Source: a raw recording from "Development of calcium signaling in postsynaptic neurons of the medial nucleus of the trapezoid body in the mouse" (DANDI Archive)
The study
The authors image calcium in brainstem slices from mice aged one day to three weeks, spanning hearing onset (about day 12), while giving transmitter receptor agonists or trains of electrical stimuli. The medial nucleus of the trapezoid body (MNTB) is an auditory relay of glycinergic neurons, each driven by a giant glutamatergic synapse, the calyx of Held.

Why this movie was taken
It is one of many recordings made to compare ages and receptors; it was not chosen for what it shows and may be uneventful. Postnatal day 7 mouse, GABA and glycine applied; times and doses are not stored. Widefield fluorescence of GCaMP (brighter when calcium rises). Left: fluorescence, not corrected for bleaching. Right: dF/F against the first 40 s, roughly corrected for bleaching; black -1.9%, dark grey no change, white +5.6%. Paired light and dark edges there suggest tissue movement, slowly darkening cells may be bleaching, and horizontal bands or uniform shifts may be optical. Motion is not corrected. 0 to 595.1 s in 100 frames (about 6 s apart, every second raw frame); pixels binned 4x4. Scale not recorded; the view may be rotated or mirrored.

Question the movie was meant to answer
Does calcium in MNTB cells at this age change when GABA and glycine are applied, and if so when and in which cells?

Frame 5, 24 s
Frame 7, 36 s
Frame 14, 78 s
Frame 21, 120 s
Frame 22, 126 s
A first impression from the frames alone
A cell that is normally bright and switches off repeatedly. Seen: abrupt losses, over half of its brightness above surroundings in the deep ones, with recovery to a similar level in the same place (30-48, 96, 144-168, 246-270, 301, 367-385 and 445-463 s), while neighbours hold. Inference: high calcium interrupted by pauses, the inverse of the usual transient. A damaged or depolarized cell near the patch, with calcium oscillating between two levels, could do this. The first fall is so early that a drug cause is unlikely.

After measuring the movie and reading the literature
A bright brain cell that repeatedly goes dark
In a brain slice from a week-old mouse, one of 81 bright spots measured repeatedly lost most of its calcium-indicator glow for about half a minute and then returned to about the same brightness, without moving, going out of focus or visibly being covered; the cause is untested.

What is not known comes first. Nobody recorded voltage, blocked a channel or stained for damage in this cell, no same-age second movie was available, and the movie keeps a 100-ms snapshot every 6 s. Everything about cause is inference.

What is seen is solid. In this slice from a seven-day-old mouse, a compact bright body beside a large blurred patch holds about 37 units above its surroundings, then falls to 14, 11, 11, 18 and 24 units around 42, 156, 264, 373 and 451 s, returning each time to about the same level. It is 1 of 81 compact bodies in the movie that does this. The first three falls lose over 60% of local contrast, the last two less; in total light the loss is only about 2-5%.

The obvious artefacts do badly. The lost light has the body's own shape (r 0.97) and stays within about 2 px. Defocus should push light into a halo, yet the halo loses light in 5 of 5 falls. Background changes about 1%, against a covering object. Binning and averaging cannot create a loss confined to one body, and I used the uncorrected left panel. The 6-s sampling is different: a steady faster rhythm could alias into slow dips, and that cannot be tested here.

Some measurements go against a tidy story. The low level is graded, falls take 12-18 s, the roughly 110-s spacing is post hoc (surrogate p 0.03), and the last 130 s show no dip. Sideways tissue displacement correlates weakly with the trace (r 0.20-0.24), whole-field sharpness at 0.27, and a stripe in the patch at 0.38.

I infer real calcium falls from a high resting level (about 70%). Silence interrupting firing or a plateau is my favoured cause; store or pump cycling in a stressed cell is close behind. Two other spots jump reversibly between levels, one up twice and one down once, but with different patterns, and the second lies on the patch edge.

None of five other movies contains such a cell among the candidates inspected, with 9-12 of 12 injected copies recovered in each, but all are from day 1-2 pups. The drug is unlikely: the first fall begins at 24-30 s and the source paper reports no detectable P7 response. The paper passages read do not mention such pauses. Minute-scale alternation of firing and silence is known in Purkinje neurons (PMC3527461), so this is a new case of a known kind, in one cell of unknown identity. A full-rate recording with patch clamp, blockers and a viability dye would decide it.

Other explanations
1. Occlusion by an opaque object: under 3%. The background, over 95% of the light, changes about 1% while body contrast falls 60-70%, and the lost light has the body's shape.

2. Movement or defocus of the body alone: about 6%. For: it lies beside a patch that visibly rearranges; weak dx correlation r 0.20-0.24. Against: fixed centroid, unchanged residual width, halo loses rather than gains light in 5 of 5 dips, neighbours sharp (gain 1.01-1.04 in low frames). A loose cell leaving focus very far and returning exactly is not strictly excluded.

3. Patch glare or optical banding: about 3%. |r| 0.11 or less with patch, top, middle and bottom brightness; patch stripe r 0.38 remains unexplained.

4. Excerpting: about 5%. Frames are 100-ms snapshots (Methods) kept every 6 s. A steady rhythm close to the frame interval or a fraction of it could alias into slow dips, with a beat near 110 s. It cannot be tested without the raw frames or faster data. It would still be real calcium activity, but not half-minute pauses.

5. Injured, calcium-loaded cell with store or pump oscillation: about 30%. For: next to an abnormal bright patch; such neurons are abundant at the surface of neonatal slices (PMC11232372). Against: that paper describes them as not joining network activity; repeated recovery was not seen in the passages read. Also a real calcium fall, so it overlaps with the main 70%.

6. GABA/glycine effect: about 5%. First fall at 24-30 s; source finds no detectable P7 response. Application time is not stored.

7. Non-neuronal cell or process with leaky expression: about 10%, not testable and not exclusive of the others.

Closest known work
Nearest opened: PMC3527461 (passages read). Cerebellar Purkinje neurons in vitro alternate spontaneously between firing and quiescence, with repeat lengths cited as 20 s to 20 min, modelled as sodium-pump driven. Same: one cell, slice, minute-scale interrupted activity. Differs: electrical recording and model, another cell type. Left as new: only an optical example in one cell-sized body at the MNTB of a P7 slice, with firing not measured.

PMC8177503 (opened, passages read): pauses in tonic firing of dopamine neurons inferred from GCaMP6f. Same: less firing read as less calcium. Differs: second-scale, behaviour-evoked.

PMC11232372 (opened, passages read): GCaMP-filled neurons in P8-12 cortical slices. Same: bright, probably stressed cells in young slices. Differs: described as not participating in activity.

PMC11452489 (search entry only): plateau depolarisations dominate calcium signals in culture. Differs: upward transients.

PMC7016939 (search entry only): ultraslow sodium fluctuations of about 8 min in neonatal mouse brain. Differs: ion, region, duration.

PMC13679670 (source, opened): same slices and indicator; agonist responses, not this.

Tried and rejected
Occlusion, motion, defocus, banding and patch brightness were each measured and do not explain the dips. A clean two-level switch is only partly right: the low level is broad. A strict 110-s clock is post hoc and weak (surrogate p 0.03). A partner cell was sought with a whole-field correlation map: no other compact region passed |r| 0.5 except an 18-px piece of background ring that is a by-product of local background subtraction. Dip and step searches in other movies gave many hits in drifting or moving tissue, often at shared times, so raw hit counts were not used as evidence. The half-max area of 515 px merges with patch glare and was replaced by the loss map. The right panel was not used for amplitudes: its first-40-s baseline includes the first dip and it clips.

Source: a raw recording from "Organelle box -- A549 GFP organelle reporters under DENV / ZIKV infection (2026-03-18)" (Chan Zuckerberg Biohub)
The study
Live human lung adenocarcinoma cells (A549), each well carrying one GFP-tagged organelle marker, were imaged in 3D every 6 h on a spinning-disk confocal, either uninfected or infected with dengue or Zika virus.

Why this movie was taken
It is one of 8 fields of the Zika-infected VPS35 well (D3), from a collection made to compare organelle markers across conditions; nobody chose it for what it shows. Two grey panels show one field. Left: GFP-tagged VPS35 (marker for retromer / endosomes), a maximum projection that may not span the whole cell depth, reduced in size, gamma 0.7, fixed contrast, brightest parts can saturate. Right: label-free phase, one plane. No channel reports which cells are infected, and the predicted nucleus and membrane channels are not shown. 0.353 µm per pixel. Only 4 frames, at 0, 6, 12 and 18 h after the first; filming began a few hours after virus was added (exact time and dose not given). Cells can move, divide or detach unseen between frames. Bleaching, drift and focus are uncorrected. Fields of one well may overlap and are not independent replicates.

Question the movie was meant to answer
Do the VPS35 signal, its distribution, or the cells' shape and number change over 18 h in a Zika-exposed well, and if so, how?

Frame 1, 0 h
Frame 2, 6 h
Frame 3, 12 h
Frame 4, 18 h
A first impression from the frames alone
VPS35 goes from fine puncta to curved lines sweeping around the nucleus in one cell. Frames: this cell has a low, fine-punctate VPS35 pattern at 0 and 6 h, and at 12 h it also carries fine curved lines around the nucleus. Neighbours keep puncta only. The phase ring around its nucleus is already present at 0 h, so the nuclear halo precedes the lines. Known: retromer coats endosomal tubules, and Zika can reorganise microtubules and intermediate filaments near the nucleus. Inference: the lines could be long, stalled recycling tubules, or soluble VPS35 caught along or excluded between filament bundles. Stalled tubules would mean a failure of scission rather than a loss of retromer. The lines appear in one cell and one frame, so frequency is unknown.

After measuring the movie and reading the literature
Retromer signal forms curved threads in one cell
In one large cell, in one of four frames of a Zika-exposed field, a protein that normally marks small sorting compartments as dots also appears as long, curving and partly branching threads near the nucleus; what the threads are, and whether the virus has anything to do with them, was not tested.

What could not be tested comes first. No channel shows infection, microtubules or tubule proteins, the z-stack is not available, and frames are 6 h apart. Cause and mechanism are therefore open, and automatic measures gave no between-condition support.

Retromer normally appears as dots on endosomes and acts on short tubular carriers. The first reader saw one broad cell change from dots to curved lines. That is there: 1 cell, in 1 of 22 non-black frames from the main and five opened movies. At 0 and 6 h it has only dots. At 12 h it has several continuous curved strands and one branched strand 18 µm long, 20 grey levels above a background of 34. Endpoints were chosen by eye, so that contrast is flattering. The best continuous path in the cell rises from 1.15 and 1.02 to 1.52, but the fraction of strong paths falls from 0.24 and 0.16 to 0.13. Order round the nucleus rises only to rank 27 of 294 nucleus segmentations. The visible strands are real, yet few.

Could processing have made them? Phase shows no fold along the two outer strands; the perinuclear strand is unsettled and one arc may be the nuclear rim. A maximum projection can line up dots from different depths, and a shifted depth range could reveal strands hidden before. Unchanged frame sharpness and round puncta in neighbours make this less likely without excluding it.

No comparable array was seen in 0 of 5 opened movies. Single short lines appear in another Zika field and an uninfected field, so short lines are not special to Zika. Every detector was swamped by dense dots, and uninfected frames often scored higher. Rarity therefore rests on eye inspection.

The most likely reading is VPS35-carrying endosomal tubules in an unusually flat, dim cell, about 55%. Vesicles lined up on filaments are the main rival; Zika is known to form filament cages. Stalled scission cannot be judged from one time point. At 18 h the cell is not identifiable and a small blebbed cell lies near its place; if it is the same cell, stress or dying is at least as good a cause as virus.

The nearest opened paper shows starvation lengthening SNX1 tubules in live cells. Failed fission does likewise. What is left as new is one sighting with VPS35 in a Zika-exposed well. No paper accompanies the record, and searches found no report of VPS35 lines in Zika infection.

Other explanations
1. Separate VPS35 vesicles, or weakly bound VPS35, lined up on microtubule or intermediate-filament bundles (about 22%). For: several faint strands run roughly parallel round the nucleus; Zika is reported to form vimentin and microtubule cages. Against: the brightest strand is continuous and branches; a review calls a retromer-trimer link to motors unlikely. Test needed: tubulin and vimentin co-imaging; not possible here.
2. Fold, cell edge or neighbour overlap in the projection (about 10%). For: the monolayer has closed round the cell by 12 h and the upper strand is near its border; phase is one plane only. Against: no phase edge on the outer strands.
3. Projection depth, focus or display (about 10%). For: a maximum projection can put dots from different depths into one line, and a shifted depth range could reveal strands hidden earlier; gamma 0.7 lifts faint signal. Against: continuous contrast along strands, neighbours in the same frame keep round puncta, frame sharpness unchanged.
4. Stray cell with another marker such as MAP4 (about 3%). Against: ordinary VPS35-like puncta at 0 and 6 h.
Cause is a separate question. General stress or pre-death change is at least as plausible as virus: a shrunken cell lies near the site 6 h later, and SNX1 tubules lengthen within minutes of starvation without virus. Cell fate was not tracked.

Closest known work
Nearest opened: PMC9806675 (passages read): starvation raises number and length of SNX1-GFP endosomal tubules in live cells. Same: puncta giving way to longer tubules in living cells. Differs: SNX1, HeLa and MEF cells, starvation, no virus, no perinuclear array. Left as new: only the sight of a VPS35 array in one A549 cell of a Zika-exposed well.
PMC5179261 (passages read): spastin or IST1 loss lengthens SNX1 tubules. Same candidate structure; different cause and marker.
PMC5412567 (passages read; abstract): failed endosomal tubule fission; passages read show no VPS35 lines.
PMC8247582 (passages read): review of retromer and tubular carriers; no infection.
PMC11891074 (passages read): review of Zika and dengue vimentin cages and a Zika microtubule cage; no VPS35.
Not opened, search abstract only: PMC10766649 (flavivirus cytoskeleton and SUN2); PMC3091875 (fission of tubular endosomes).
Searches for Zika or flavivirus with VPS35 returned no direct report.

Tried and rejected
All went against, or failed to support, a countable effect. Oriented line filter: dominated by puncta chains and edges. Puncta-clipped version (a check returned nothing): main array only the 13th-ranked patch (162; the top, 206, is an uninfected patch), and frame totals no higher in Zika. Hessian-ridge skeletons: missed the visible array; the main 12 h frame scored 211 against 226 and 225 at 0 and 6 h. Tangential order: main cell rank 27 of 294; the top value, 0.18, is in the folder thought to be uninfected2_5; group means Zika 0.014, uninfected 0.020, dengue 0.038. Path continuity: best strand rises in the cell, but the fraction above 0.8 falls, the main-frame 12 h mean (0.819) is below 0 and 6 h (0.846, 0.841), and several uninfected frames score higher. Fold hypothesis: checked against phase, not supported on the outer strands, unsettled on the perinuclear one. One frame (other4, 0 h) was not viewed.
----------
* DIRECTIONS FOR THIS TASK
Scan the records above for the word "when". Show each line in which it appears.

* WRITTEN RESPONSE
It is one of many recordings made to compare ages and receptors; it was not chosen for what it shows and may be uneventful. Postnatal day 7 mouse, GABA and glycine applied; times and doses are not stored. Widefield fluorescence of GCaMP (brighter when calcium rises). Left: fluorescence, not corrected for bleaching. Right: dF/F against the first 40 s, roughly corrected for bleaching; black -1.9%, dark grey no change, white +5.6%. Paired light and dark edges there suggest tissue movement, slowly darkening cells may be bleaching, and horizontal bands or uniform shifts may be optical. Motion is not corrected. 0 to 595.1 s in 100 frames (about 6 s apart, every second raw frame); pixels binned 4x4. Scale not recorded; the view may be rotated or mirrored.
Does calcium in MNTB cells at this age change when GABA and glycine are applied, and if so when and in which cells?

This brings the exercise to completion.